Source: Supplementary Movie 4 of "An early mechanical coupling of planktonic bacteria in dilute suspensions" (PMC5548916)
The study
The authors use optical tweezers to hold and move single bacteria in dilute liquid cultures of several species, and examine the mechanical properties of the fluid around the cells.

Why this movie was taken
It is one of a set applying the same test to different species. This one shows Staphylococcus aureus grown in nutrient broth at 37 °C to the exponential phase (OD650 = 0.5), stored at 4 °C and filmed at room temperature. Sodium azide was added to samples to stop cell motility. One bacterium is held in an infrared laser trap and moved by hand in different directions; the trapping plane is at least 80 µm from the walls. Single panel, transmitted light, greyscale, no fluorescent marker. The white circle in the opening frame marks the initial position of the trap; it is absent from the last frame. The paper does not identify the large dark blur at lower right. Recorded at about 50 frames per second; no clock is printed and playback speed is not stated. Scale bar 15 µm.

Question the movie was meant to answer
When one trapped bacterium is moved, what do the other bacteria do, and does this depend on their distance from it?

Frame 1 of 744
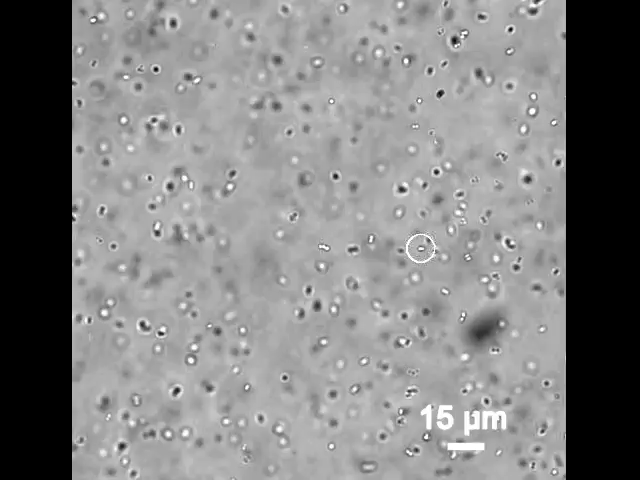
Staphylococcus aureus cells hang in broth as single cocci, pairs and small groups. The doublets fit a population taken in exponential growth, because staphylococcal daughters often stay joined by shared wall after the septum forms, and later divisions in changing planes build clusters. The species has no flagella, and azide blocks respiration, so these cells should not swim. Left alone, they should only jiggle by Brownian motion, drift and slowly sink. Whether a cell looks bright or dark mainly reflects its depth relative to focus, so this is a three-dimensional suspension.

The laser holds one small, apparently paired cell inside the circle, and the experiment will use it as a handle on the surrounding fluid. In a simple fluid, a moved cell drags its neighbours weakly, and less with distance. If secreted or released polymers such as polysaccharide, DNA or protein link the cells, distant ones could be pulled along too, perhaps unevenly. No such material is visible here, but thin strands would give too little contrast to show.

At this starting point most cells stand several micrometres apart, without visible contact, though some sit in loose groups. The large dark blur some 40 µm from the trap is almost certainly dirt in the optics rather than an aggregate, since it sits at the same place in the companion Escherichia coli movie. One frame cannot reveal motion or coupling.

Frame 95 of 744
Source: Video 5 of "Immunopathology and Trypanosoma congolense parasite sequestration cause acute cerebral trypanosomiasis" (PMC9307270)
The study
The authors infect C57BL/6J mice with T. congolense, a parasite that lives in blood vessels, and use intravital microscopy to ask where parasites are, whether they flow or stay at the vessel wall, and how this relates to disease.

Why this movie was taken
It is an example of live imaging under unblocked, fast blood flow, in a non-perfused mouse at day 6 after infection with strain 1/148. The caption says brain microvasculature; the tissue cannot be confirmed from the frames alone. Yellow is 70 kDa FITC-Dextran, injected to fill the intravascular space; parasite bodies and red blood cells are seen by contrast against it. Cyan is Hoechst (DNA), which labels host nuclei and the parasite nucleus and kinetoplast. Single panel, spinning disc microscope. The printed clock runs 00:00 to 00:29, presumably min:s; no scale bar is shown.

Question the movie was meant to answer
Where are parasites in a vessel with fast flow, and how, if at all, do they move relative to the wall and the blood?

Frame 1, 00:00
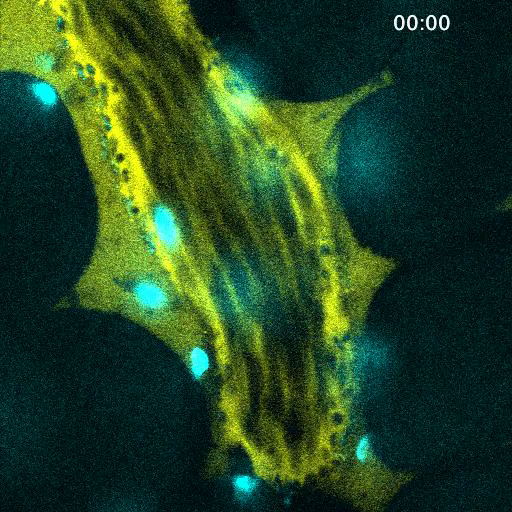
This venule-sized vessel is carrying blood fast, and small dye-excluding bodies line its wall; some may be *T. congolense*. Red cells exclude the dextran and move far enough during one exposure to smear into dark streaks along the lumen. Between them and the endothelium lies a brighter, red-cell-poor plasma layer, as expected when flowing red cells concentrate toward the axis.

*T. congolense* lives within vessels, and other work shows it can attach to endothelium by its flagellum (PMC11865532). Attachment would resist the drag that carries free cells away; the movie tests whether parasites hold on, crawl or flow past.

Along both walls, the small dye-excluding profiles keep crisp edges, some with faint Hoechst signal, so they are moving much more slowly than the red cells. Their size and wall position fit parasite bodies cut at various angles, but round endothelial or perivascular structures that exclude dye would look the same. One frame cannot show attachment or flow direction.

The large Hoechst-stained nuclei belong to host cells: the elongated one along the wall is probably endothelial or perivascular. Dextran also fills spaces outside the vessel, suggesting leakage, though without an uninfected control it cannot be blamed on infection. The large rounded dark profiles bordering these spaces resemble adipocytes, leaving the stated brain location uncertain.

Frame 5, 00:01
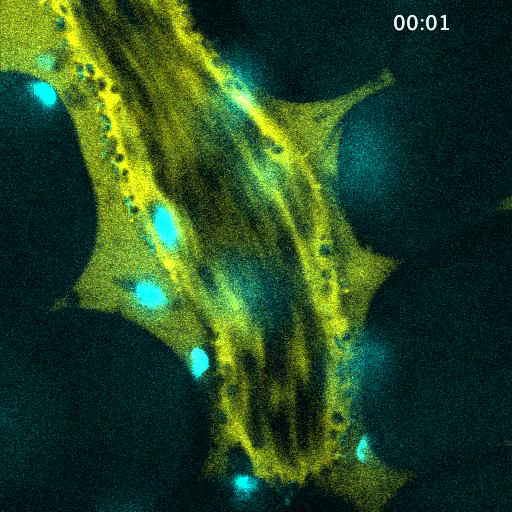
Red cells continue to rush down the axis while many of the small wall-side bodies hold their place. The red-cell streaks have completely rearranged within about a second, yet along the wall bearing the elongated nucleus the dye-excluding profiles keep almost the same spacing and order. Something is resisting drag there. Flagellar attachment of *T. congolense* would do so, but fixed endothelial structures would also stay put, so persistence alone does not identify them.

The opposite wall is less constant: a pair of profiles has given way to one sharper profile, and another has become visible beside one that stayed. Anchored parasites whose free bodies swing through the optical section could do this, as could new arrivals or a slight focus shift.

Plasma now bulges around the elongated nucleus and the red-cell stream bends past it, so that cell probably protrudes into the lumen. This favours an endothelial cell or adherent leukocyte over a perivascular cell.

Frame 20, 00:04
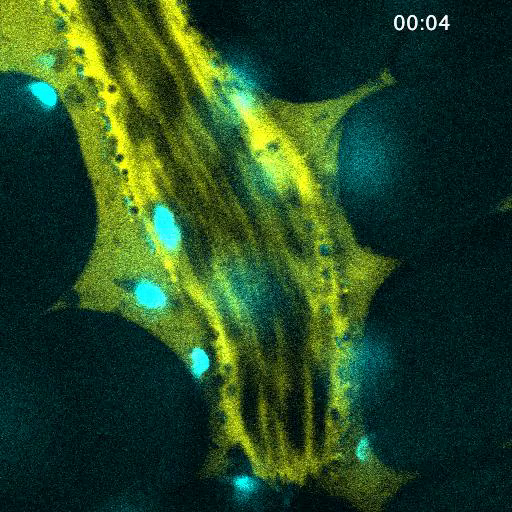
Several wall-side bodies keep their position for another three seconds while red cells stream past, so whatever holds them withstands sustained drag. Along the wall bearing the elongated nucleus, the main profiles stay in register, and one further upstream or downstream along that wall becomes distinct by 00:02 and then holds its place. Flagellar anchorage of *T. congolense* could explain this, but no flagella are resolved. None of the bodies I can follow crawls steadily along the endothelium.

On the opposite wall, red cells move away at 00:04 and plasma fills a much wider layer. One persistent profile is now surrounded by bright plasma, placing it on the luminal side and favouring an attached parasite over a structure within the wall. Its small change of shape could be a body pivoting, or a focus shift.

The plasma bulge beside the elongated nucleus has flattened and red cells run nearly straight past, so my earlier inference that this cell protrudes is weakened: shifting red-cell packing probably contributed.

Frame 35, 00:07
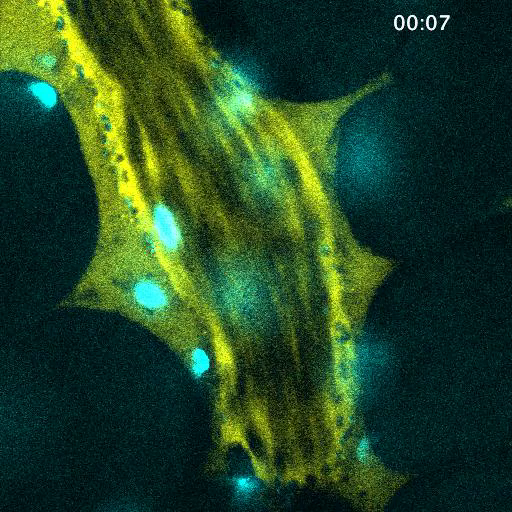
Several wall-side bodies still resist the drag of the blood, but others vanish from view, and probably few of those losses are real detachments. Along the wall upstream or downstream of the elongated nucleus, the main row keeps its spacing through 00:06. By 00:07 some crisp profiles there have faded, while neighbouring Hoechst-tinted ones remain. Outlines of the extravascular spaces and a nucleus outside the vessel change at the same time, so a focus shift probably explains much of this. No body is seen travelling downstream.

On the opposite wall, red cells refill the widened plasma layer by 00:05, and the plasma-surrounded profile I took as attached disappears. It may have been swept off, swung out of the section or been masked, so it is weaker evidence for attachment than I suggested. A second profile farther along keeps its position, though fainter.

Elongated dark shapes edged by plasma beside the first wall at 00:06 and 00:07 are probably slower near-wall red cells, though a parasite is possible.

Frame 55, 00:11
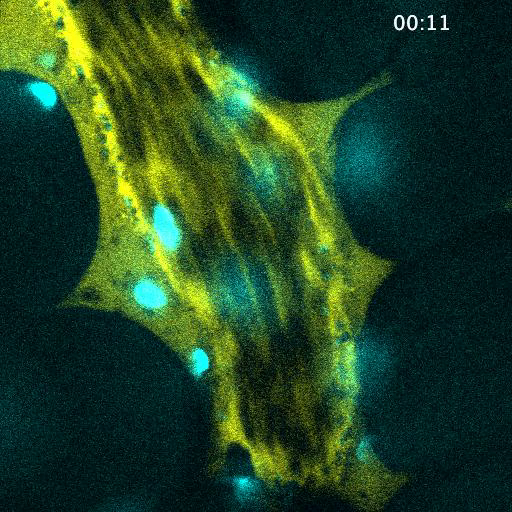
The blood stream keeps reshaping while a row of wall-side bodies stays put, now for about 11 seconds. Along the wall with the elongated nucleus, red cells squeeze the plasma layer thinner by 00:09. Several profiles at its tissue-side edge keep their spacing, while the one lying deeper in the plasma, distinct from 00:02, becomes hard to make out. Many profiles along that wall have been less crisp since 00:07, so it is probably out of focus or masked, though detachment is possible. Drag is weakest at the wall, where flagellar anchorage could hold *T. congolense*, but that position also suits structures inside the endothelium. None of the bodies I can follow crawls or drifts.

On the opposite wall, plasma thins, widens and thins again within seconds, so passing red-cell packing sets its width. The body there that has excluded dye since 00:00 keeps its place, and its Hoechst signal has roughly doubled as the focus shifted. DNA inside it would fit a parasite, but a host structure lying over or beside DNA could look the same.

The hazy Hoechst patches over the lumen also stay put as blood passes, so they are probably wall-cell nuclei above or below focus rather than circulating leukocytes.

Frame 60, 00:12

____________________

When you copy the records above, keep every word exact but leave out the pictures.

> [EXERCISE ANSWER]:
Source: Supplementary Movie 4 of "An early mechanical coupling of planktonic bacteria in dilute suspensions" (PMC5548916)
The study
The authors use optical tweezers to hold and move single bacteria in dilute liquid cultures of several species, and examine the mechanical properties of the fluid around the cells.

Why this movie was taken
It is one of a set applying the same test to different species. This one shows Staphylococcus aureus grown in nutrient broth at 37 °C to the exponential phase (OD650 = 0.5), stored at 4 °C and filmed at room temperature. Sodium azide was added to samples to stop cell motility. One bacterium is held in an infrared laser trap and moved by hand in different directions; the trapping plane is at least 80 µm from the walls. Single panel, transmitted light, greyscale, no fluorescent marker. The white circle in the opening frame marks the initial position of the trap; it is absent from the last frame. The paper does not identify the large dark blur at lower right. Recorded at about 50 frames per second; no clock is printed and playback speed is not stated. Scale bar 15 µm.

Question the movie was meant to answer
When one trapped bacterium is moved, what do the other bacteria do, and does this depend on their distance from it?

Frame 1 of 744
Staphylococcus aureus cells hang in broth as single cocci, pairs and small groups. The doublets fit a population taken in exponential growth, because staphylococcal daughters often stay joined by shared wall after the septum forms, and later divisions in changing planes build clusters. The species has no flagella, and azide blocks respiration, so these cells should not swim. Left alone, they should only jiggle by Brownian motion, drift and slowly sink. Whether a cell looks bright or dark mainly reflects its depth relative to focus, so this is a three-dimensional suspension.

The laser holds one small, apparently paired cell inside the circle, and the experiment will use it as a handle on the surrounding fluid. In a simple fluid, a moved cell drags its neighbours weakly, and less with distance. If secreted or released polymers such as polysaccharide, DNA or protein link the cells, distant ones could be pulled along too, perhaps unevenly. No such material is visible here, but thin strands would give too little contrast to show.

At this starting point most cells stand several micrometres apart, without visible contact, though some sit in loose groups. The large dark blur some 40 µm from the trap is almost certainly dirt in the optics rather than an aggregate, since it sits at the same place in the companion Escherichia coli movie. One frame cannot reveal motion or coupling.

Frame 95 of 744
Source: Video 5 of "Immunopathology and Trypanosoma congolense parasite sequestration cause acute cerebral trypanosomiasis" (PMC9307270)
The study
The authors infect C57BL/6J mice with T. congolense, a parasite that lives in blood vessels, and use intravital microscopy to ask where parasites are, whether they flow or stay at the vessel wall, and how this relates to disease.

Why this movie was taken
It is an example of live imaging under unblocked, fast blood flow, in a non-perfused mouse at day 6 after infection with strain 1/148. The caption says brain microvasculature; the tissue cannot be confirmed from the frames alone. Yellow is 70 kDa FITC-Dextran, injected to fill the intravascular space; parasite bodies and red blood cells are seen by contrast against it. Cyan is Hoechst (DNA), which labels host nuclei and the parasite nucleus and kinetoplast. Single panel, spinning disc microscope. The printed clock runs 00:00 to 00:29, presumably min:s; no scale bar is shown.

Question the movie was meant to answer
Where are parasites in a vessel with fast flow, and how, if at all, do they move relative to the wall and the blood?

Frame 1, 00:00
This venule-sized vessel is carrying blood fast, and small dye-excluding bodies line its wall; some may be *T. congolense*. Red cells exclude the dextran and move far enough during one exposure to smear into dark streaks along the lumen. Between them and the endothelium lies a brighter, red-cell-poor plasma layer, as expected when flowing red cells concentrate toward the axis.

*T. congolense* lives within vessels, and other work shows it can attach to endothelium by its flagellum (PMC11865532). Attachment would resist the drag that carries free cells away; the movie tests whether parasites hold on, crawl or flow past.

Along both walls, the small dye-excluding profiles keep crisp edges, some with faint Hoechst signal, so they are moving much more slowly than the red cells. Their size and wall position fit parasite bodies cut at various angles, but round endothelial or perivascular structures that exclude dye would look the same. One frame cannot show attachment or flow direction.

The large Hoechst-stained nuclei belong to host cells: the elongated one along the wall is probably endothelial or perivascular. Dextran also fills spaces outside the vessel, suggesting leakage, though without an uninfected control it cannot be blamed on infection. The large rounded dark profiles bordering these spaces resemble adipocytes, leaving the stated brain location uncertain.

Frame 5, 00:01
Red cells continue to rush down the axis while many of the small wall-side bodies hold their place. The red-cell streaks have completely rearranged within about a second, yet along the wall bearing the elongated nucleus the dye-excluding profiles keep almost the same spacing and order. Something is resisting drag there. Flagellar attachment of *T. congolense* would do so, but fixed endothelial structures would also stay put, so persistence alone does not identify them.

The opposite wall is less constant: a pair of profiles has given way to one sharper profile, and another has become visible beside one that stayed. Anchored parasites whose free bodies swing through the optical section could do this, as could new arrivals or a slight focus shift.

Plasma now bulges around the elongated nucleus and the red-cell stream bends past it, so that cell probably protrudes into the lumen. This favours an endothelial cell or adherent leukocyte over a perivascular cell.

Frame 20, 00:04
Several wall-side bodies keep their position for another three seconds while red cells stream past, so whatever holds them withstands sustained drag. Along the wall bearing the elongated nucleus, the main profiles stay in register, and one further upstream or downstream along that wall becomes distinct by 00:02 and then holds its place. Flagellar anchorage of *T. congolense* could explain this, but no flagella are resolved. None of the bodies I can follow crawls steadily along the endothelium.

On the opposite wall, red cells move away at 00:04 and plasma fills a much wider layer. One persistent profile is now surrounded by bright plasma, placing it on the luminal side and favouring an attached parasite over a structure within the wall. Its small change of shape could be a body pivoting, or a focus shift.

The plasma bulge beside the elongated nucleus has flattened and red cells run nearly straight past, so my earlier inference that this cell protrudes is weakened: shifting red-cell packing probably contributed.

Frame 35, 00:07
Several wall-side bodies still resist the drag of the blood, but others vanish from view, and probably few of those losses are real detachments. Along the wall upstream or downstream of the elongated nucleus, the main row keeps its spacing through 00:06. By 00:07 some crisp profiles there have faded, while neighbouring Hoechst-tinted ones remain. Outlines of the extravascular spaces and a nucleus outside the vessel change at the same time, so a focus shift probably explains much of this. No body is seen travelling downstream.

On the opposite wall, red cells refill the widened plasma layer by 00:05, and the plasma-surrounded profile I took as attached disappears. It may have been swept off, swung out of the section or been masked, so it is weaker evidence for attachment than I suggested. A second profile farther along keeps its position, though fainter.

Elongated dark shapes edged by plasma beside the first wall at 00:06 and 00:07 are probably slower near-wall red cells, though a parasite is possible.

Frame 55, 00:11
The blood stream keeps reshaping while a row of wall-side bodies stays put, now for about 11 seconds. Along the wall with the elongated nucleus, red cells squeeze the plasma layer thinner by 00:09. Several profiles at its tissue-side edge keep their spacing, while the one lying deeper in the plasma, distinct from 00:02, becomes hard to make out. Many profiles along that wall have been less crisp since 00:07, so it is probably out of focus or masked, though detachment is possible. Drag is weakest at the wall, where flagellar anchorage could hold *T. congolense*, but that position also suits structures inside the endothelium. None of the bodies I can follow crawls or drifts.

On the opposite wall, plasma thins, widens and thins again within seconds, so passing red-cell packing sets its width. The body there that has excluded dye since 00:00 keeps its place, and its Hoechst signal has roughly doubled as the focus shifted. DNA inside it would fit a parasite, but a host structure lying over or beside DNA could look the same.

The hazy Hoechst patches over the lumen also stay put as blood passes, so they are probably wall-cell nuclei above or below focus rather than circulating leukocytes.

Frame 60, 00:12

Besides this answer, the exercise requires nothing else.